§ Exercise directions
Copy each line from the data that has the word "coding" in it.

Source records
------

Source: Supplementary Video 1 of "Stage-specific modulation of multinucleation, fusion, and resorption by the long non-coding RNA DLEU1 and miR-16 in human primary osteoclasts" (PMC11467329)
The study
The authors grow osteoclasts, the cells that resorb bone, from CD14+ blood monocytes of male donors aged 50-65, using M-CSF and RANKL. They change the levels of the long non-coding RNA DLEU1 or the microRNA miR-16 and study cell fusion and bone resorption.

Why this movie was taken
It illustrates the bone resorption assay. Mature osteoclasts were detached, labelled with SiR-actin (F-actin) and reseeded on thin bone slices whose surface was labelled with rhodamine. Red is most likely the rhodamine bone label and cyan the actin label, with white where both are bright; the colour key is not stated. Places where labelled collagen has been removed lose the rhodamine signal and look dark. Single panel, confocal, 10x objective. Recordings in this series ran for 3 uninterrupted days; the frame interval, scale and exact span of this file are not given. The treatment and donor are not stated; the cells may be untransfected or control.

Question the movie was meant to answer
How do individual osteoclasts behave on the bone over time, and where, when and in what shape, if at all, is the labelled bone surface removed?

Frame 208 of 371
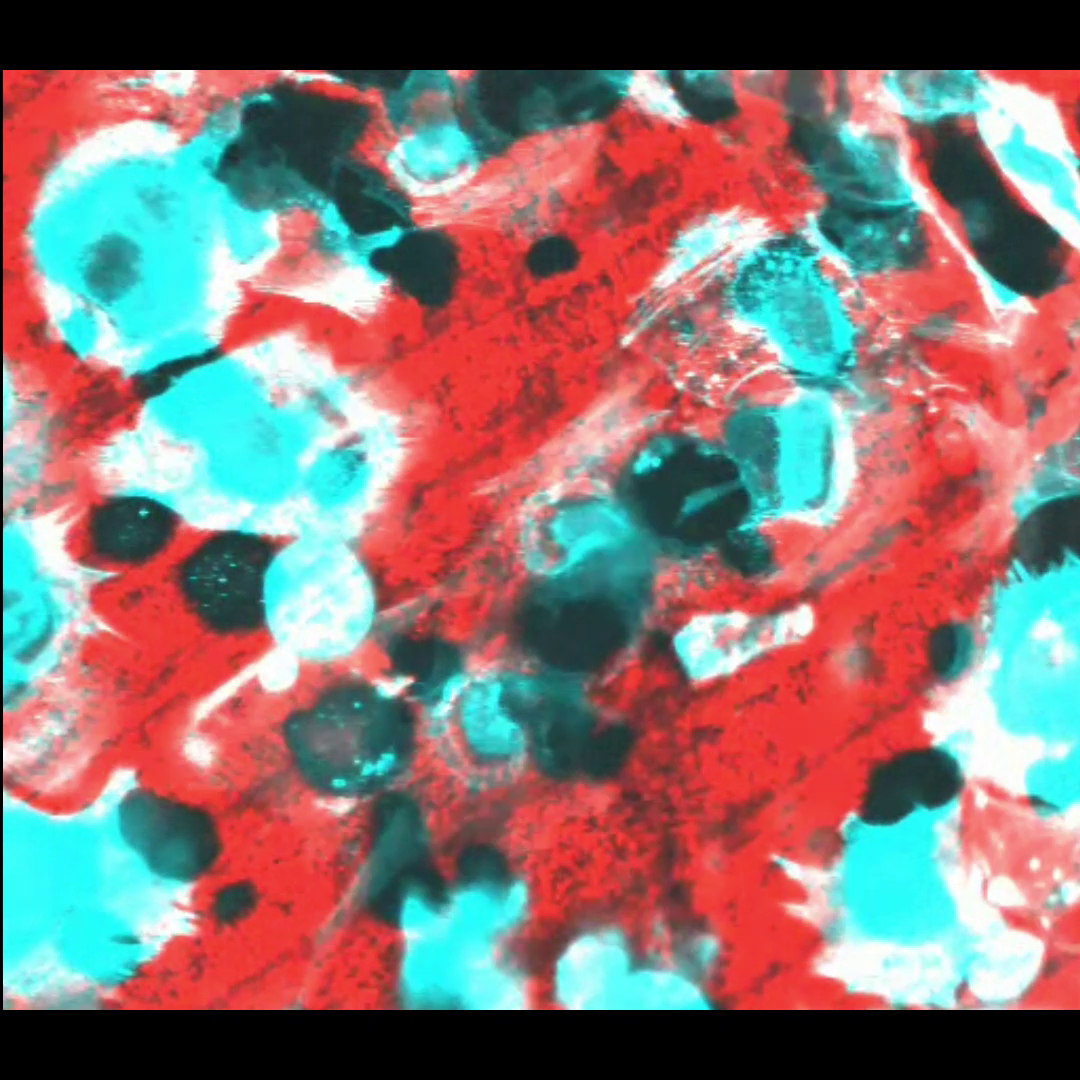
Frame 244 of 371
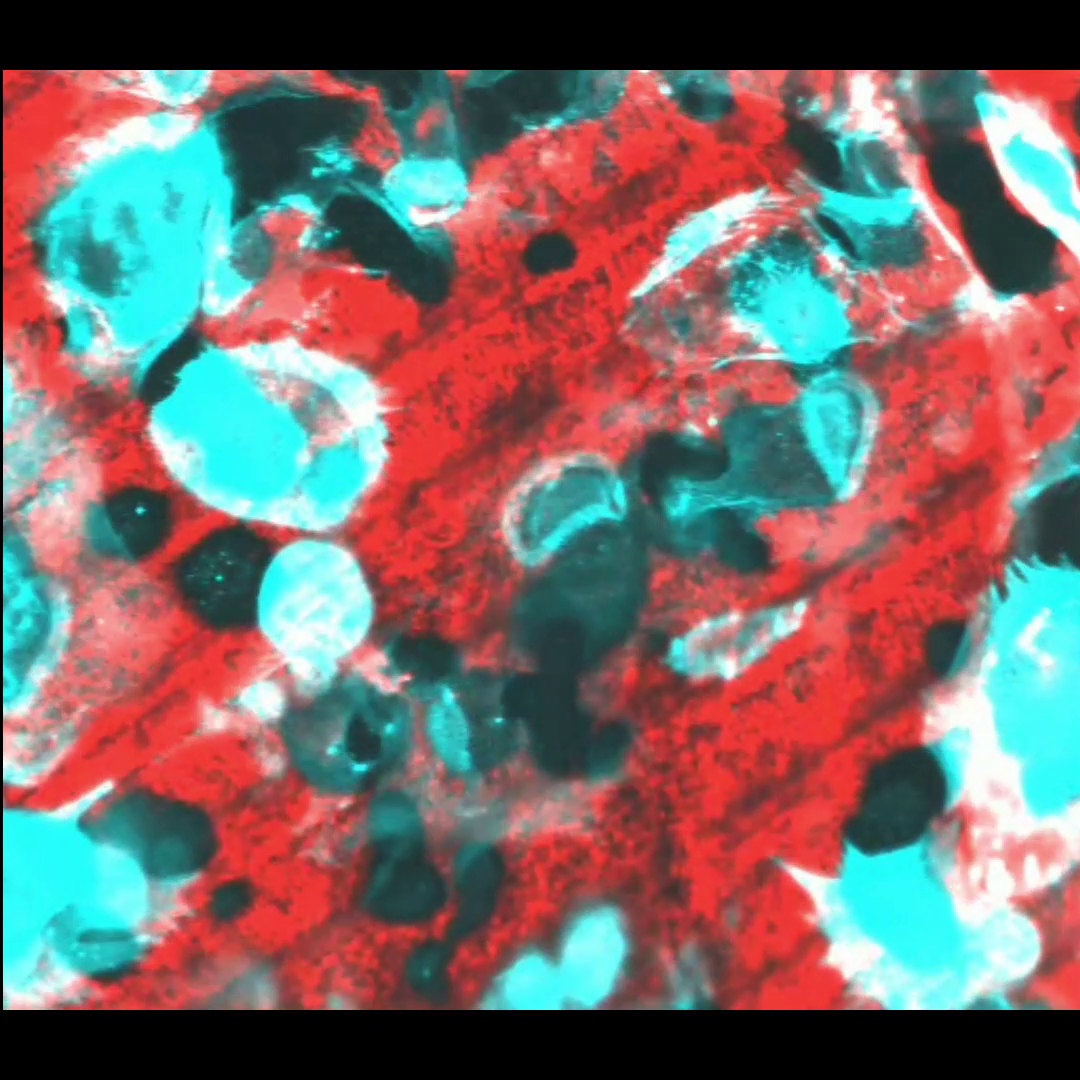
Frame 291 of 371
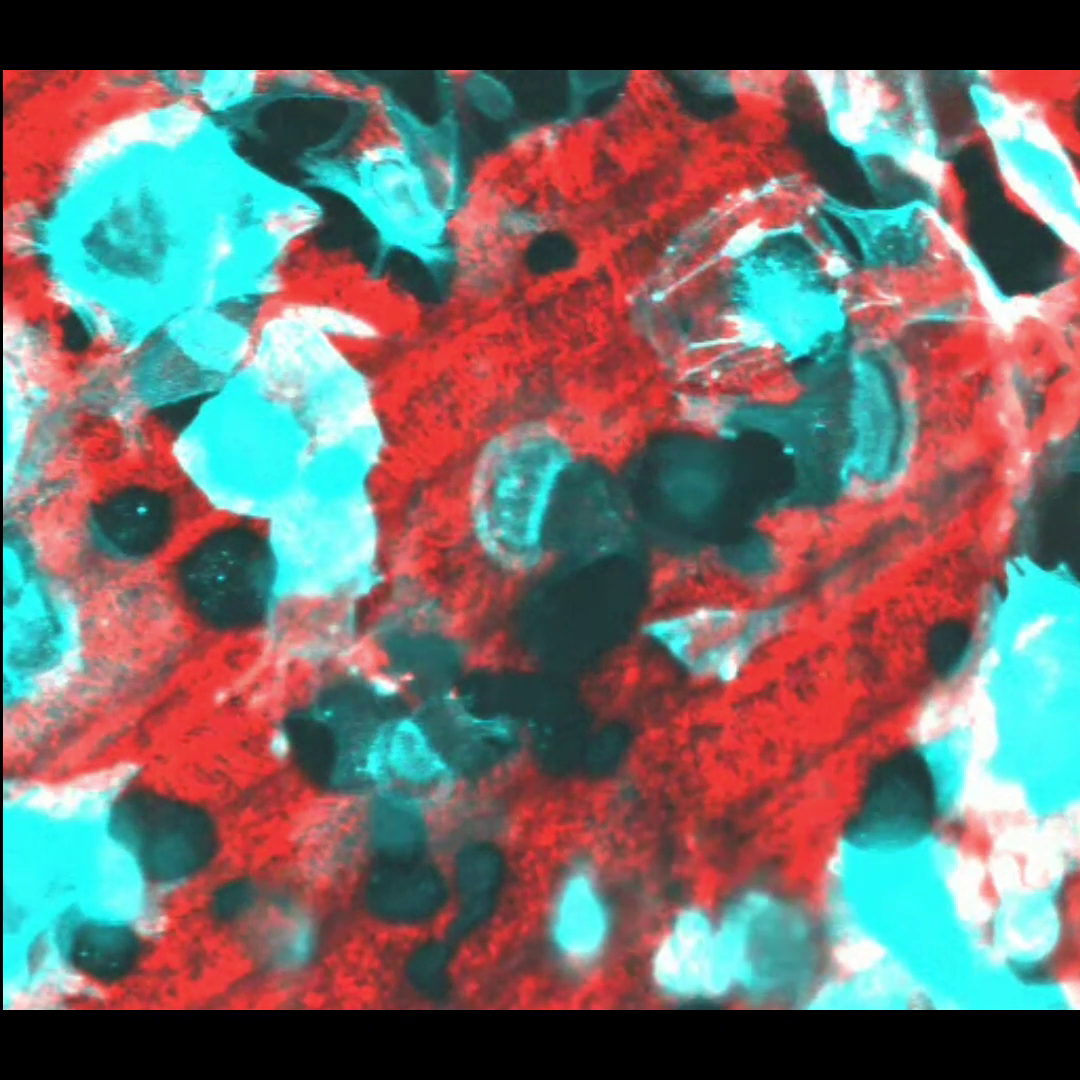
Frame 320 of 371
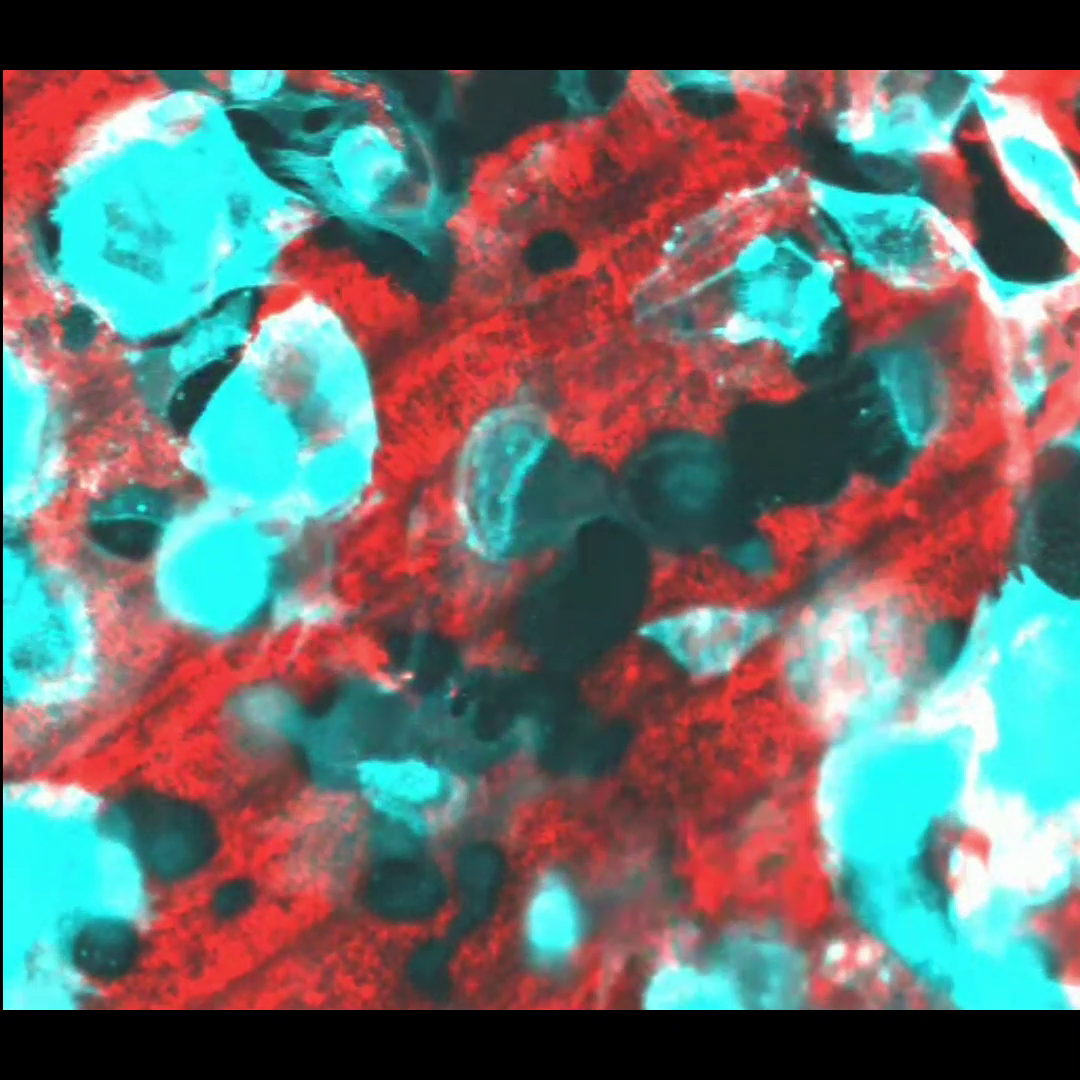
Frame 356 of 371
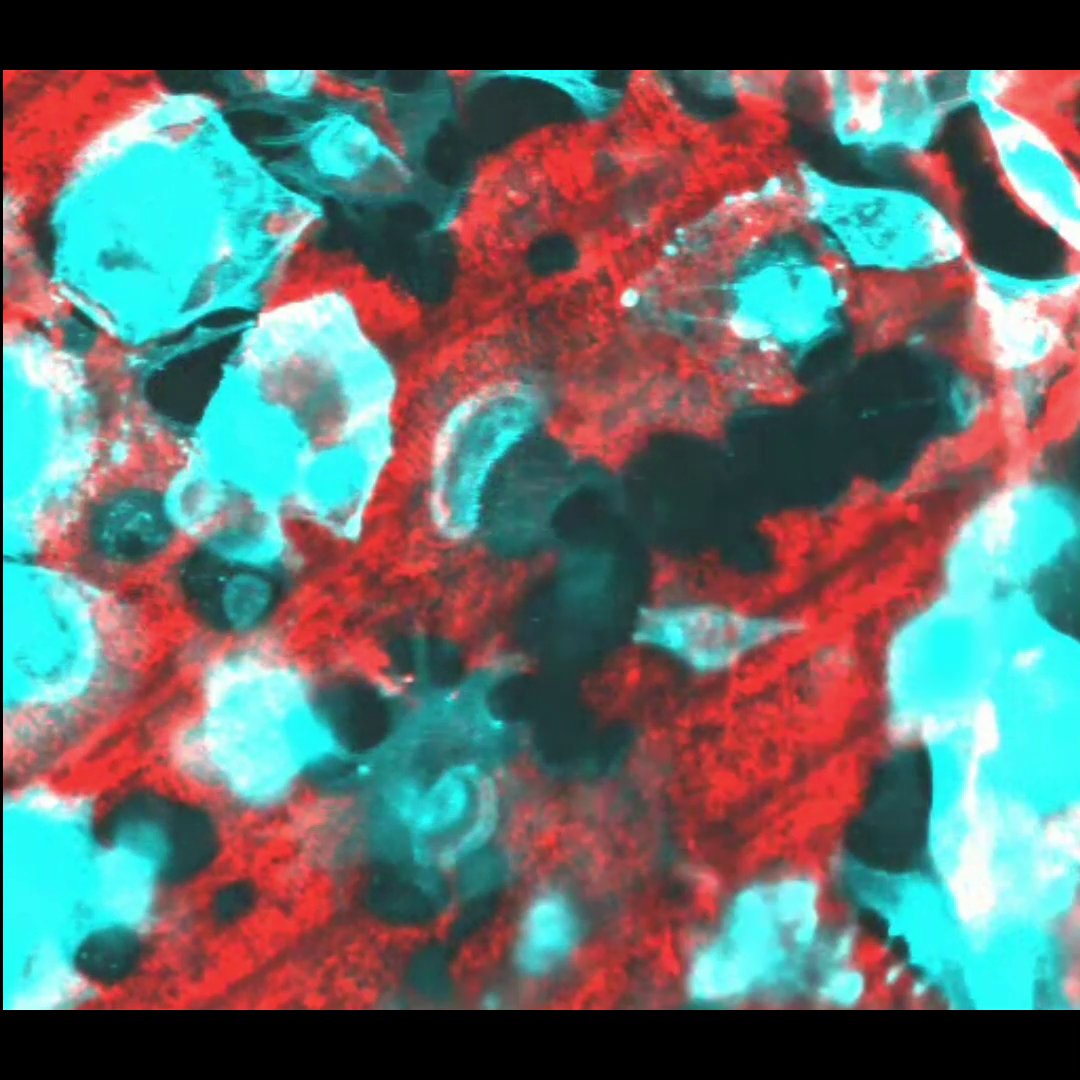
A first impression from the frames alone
The resorbing front may turn steadily through about half a circle instead of making three separate direction changes. Seen: the actin rim over labelled bone lies on the side facing the lower-left pit at about 201-254. It lies to the side and below at 264-285, below at 291-320, and on the opposite side at 327-370. Each position is the next one round in the same sense, and label thins or cavities join as the rim passes. The earlier notes called this clearing in three directions. Inference: the sealing zone may pivot continuously, as a treadmilling arc that steers toward whatever labelled bone remains, giving a curved excavation mode between a round pit and a straight trench. The intermittent narrowing at about 232-264 leaves room for separate rebuilds.

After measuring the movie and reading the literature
A bone-eating cell digs a continuous U-turn
One human osteoclast (1 of 4 moving fronts measured in one movie) dug leftwards until it met an older cavity, then swung its digging edge down and round to the right through roughly 125-150 degrees while its actin seal stayed visible, leaving a hooked trench.

First, the limits: this is one cell, there is no second movie, the cause of the turn could not be established, and neither seal treadmilling nor cavity depth could be tested.

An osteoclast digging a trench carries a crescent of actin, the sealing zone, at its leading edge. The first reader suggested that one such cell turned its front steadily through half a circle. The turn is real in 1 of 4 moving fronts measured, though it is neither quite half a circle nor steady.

------

§ Result for this exercise
Source: Supplementary Video 1 of "Stage-specific modulation of multinucleation, fusion, and resorption by the long non-coding RNA DLEU1 and miR-16 in human primary osteoclasts" (PMC11467329)
The authors grow osteoclasts, the cells that resorb bone, from CD14+ blood monocytes of male donors aged 50-65, using M-CSF and RANKL. They change the levels of the long non-coding RNA DLEU1 or the microRNA miR-16 and study cell fusion and bone resorption.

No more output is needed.